Nowhere is that more obvious than in the letters during the early 1970s, discussing the sonnet sequences that were to be published in The Dolphin. In these he took the confessional mode of the earlier poems further, not only describing his final absconding from his marriage to Hardwick, but quoting from her private letters to him and, where it suited his poems, altering them.
They represented the major moral crisis of his poetic career; and yet the only person for whom they don’t seem to have been a major moral crisis was the poet. He was presented with a choice between kindness to someone to whom he had done terrible harm, and his reputation as a poet, and he chose the latter unhesitatingly.

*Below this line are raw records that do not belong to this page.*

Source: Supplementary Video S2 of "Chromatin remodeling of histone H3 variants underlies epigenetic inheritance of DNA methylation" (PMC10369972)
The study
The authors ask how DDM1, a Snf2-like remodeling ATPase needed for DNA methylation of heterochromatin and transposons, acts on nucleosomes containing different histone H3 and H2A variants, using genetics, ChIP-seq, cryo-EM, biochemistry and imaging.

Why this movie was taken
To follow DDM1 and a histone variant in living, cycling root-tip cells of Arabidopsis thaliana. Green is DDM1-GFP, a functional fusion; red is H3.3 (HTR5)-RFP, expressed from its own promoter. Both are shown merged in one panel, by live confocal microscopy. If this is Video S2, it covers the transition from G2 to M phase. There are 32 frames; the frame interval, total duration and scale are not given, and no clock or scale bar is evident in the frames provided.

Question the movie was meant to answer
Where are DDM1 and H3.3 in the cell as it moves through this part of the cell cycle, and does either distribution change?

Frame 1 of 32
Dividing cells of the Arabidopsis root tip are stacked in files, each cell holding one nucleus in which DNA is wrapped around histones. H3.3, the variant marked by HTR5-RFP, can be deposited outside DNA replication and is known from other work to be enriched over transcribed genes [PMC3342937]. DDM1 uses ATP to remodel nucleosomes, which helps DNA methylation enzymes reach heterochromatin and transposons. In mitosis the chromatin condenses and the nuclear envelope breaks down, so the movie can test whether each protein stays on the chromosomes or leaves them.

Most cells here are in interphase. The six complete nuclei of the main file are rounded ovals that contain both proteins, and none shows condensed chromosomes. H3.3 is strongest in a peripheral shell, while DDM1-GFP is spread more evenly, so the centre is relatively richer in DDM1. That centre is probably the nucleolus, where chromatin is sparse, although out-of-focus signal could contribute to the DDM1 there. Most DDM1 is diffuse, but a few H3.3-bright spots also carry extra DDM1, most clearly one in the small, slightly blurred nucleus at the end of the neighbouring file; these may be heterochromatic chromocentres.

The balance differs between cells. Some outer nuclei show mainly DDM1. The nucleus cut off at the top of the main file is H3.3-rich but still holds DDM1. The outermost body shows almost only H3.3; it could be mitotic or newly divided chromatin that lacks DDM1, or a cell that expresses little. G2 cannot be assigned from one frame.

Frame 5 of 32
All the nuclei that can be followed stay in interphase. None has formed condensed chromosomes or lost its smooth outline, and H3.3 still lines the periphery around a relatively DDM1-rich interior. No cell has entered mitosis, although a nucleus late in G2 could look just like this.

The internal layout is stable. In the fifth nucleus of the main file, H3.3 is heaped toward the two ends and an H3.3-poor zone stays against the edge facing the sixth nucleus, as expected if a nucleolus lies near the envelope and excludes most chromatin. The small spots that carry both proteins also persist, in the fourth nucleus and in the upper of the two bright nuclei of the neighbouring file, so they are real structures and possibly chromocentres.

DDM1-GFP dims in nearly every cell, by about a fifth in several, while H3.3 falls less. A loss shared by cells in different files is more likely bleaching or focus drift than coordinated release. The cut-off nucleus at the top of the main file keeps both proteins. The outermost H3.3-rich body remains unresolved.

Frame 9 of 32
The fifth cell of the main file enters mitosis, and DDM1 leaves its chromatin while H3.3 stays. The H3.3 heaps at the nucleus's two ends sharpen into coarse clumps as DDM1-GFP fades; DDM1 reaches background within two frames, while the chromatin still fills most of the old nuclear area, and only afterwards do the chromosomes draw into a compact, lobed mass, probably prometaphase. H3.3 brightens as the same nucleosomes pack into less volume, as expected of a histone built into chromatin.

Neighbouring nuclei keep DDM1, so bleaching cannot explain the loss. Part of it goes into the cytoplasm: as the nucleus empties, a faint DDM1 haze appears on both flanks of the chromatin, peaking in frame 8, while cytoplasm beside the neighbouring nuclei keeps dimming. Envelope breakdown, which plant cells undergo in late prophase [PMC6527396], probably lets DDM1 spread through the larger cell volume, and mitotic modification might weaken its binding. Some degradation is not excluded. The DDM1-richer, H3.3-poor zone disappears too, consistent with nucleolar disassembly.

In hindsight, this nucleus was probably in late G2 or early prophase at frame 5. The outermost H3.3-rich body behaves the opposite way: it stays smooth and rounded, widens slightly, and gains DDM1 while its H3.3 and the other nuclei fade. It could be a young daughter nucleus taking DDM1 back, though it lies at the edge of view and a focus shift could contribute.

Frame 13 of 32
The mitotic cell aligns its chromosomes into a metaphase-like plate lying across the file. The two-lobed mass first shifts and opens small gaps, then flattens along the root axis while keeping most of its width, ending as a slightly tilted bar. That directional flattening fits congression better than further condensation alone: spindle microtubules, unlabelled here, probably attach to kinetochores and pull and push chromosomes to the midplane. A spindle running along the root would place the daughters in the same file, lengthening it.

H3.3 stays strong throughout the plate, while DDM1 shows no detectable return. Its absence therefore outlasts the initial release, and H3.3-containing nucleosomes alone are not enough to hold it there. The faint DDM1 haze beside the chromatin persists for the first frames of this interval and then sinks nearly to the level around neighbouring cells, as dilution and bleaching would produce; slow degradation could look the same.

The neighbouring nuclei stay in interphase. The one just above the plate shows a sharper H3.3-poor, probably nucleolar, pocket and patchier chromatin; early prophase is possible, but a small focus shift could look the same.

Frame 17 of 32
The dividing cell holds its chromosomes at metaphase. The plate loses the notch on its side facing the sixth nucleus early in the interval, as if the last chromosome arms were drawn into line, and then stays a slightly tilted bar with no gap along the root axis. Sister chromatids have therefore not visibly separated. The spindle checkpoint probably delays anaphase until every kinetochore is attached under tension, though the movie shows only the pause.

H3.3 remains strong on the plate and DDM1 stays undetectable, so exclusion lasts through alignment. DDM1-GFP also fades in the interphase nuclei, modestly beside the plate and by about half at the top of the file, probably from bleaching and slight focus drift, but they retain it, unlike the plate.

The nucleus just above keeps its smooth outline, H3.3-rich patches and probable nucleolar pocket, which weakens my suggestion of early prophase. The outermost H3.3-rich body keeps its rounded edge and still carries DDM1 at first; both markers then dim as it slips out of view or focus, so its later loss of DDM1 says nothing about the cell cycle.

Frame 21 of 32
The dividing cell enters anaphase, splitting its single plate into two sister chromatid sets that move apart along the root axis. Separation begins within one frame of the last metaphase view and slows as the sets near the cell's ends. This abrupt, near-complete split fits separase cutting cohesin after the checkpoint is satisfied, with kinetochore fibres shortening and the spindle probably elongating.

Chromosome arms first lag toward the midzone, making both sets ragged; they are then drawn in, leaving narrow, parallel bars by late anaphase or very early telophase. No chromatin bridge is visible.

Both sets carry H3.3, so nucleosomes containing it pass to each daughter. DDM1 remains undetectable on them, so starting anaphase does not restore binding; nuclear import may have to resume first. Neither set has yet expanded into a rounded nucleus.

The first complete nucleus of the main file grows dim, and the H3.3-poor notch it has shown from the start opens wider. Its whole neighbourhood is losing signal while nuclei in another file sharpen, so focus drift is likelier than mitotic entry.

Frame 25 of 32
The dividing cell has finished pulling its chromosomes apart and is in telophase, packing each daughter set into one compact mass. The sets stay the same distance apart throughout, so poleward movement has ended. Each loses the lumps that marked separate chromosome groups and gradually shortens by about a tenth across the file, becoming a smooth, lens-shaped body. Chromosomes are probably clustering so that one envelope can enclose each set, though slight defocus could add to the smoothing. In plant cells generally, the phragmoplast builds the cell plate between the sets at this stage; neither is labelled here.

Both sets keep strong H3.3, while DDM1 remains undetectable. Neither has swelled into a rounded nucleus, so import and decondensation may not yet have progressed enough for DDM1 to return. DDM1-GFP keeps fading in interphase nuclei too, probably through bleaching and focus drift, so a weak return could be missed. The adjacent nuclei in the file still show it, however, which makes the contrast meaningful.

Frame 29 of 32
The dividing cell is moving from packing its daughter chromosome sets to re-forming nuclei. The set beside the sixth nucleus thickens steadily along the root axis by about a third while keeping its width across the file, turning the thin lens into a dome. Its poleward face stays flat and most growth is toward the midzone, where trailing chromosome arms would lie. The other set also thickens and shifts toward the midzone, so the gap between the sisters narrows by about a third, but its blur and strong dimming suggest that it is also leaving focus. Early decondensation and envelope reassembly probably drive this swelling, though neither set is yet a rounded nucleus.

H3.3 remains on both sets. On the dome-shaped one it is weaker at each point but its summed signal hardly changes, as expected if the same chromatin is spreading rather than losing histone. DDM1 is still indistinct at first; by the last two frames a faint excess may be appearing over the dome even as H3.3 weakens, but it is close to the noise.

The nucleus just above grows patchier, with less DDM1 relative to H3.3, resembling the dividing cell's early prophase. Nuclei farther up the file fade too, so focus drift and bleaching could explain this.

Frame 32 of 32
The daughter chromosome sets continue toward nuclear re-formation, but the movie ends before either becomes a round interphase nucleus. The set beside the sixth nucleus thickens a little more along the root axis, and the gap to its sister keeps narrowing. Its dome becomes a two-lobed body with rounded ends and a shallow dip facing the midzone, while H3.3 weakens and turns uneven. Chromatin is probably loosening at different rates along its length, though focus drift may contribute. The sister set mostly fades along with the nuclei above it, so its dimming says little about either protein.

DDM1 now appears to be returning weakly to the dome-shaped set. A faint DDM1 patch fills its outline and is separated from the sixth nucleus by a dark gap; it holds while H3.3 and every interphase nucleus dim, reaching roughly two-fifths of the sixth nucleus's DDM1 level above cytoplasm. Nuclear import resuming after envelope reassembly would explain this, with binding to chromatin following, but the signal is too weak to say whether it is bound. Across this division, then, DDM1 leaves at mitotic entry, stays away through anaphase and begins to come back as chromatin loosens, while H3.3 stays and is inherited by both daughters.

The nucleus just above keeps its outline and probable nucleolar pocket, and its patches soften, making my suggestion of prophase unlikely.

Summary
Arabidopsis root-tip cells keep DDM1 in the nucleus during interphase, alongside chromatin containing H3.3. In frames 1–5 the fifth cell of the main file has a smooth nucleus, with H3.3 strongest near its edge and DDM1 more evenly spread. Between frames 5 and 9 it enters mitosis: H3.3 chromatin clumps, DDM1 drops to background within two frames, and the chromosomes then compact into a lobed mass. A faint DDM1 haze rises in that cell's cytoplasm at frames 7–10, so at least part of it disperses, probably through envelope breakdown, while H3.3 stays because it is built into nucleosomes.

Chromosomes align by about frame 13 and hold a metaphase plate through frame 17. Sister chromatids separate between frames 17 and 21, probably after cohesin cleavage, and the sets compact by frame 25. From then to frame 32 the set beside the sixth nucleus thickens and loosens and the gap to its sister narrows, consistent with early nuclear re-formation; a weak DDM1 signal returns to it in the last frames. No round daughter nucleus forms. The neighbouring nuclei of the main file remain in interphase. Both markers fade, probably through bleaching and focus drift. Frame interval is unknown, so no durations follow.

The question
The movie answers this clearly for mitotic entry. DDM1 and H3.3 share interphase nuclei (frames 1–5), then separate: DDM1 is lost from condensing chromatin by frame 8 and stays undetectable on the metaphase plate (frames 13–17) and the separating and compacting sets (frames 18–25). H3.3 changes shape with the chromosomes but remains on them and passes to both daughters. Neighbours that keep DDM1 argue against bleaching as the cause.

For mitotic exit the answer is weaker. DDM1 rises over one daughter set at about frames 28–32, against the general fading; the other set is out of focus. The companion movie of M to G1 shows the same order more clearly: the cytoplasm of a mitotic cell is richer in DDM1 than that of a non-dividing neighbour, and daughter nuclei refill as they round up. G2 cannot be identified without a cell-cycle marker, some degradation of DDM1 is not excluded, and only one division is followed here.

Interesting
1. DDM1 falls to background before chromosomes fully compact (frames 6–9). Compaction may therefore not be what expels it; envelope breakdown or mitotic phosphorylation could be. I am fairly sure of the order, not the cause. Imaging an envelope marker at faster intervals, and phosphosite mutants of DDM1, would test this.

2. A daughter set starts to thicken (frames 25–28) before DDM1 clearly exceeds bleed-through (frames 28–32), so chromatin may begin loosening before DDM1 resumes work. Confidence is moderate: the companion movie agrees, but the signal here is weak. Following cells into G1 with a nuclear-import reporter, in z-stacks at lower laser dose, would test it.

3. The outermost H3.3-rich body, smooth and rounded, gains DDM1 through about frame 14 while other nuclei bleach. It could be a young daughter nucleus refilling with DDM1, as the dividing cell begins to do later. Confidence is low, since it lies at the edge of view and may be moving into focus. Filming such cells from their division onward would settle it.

He was bloody determined not just to write, but to publish that book. He sent copies of the manuscript to Bishop and a couple of others (though not, apparently, to Hardwick). When they wrote back Bishop most famously and most forcefully — to tell him that he simply could not publish these poems, he wriggled. He’d argue that the artistic form of his book demanded them; that writing but not publishing would be unbearable to him; and if all else failed, claimed one of his correspondents, ‘He said, “All right, I won’t print that one,” but he pretended I’d got the pagination wrong and so it was another poem.’ As an adolescent, besotted with Lowell, I remember thinking there was something heroic about the wreckage he produced in the name of art; that his greatness as a poet outweighed other moral considerations. That was a very teenage view. It was one Lowell himself never grew out of. In his letters the self-exculpation and special pleading — rhetorically effective in the poems — are naked, and he seems nothing short of monstrous. In a letter to Blair Clark, he at once presents what he has done as a consequence of his nature (i.e. something for which he can’t be held truly responsible), and asks to be pitied for the results: ‘I increasingly fear the blood I’ll have to pay for what I have done, for being me [my italics].’ It sends you back to those late poems spoilt, self-pitying, bogus — with a jaundiced eye. ‘I have ... plotted perhaps too freely with my life,/ Not avoiding injury to others,/ Not avoiding injury to myself — / To ask compassion ...’ Quite so. What a phoney. What a dogshithead. ‘Art just isn’t worth that much,’ wrote Bishop in anguished italics. She was right.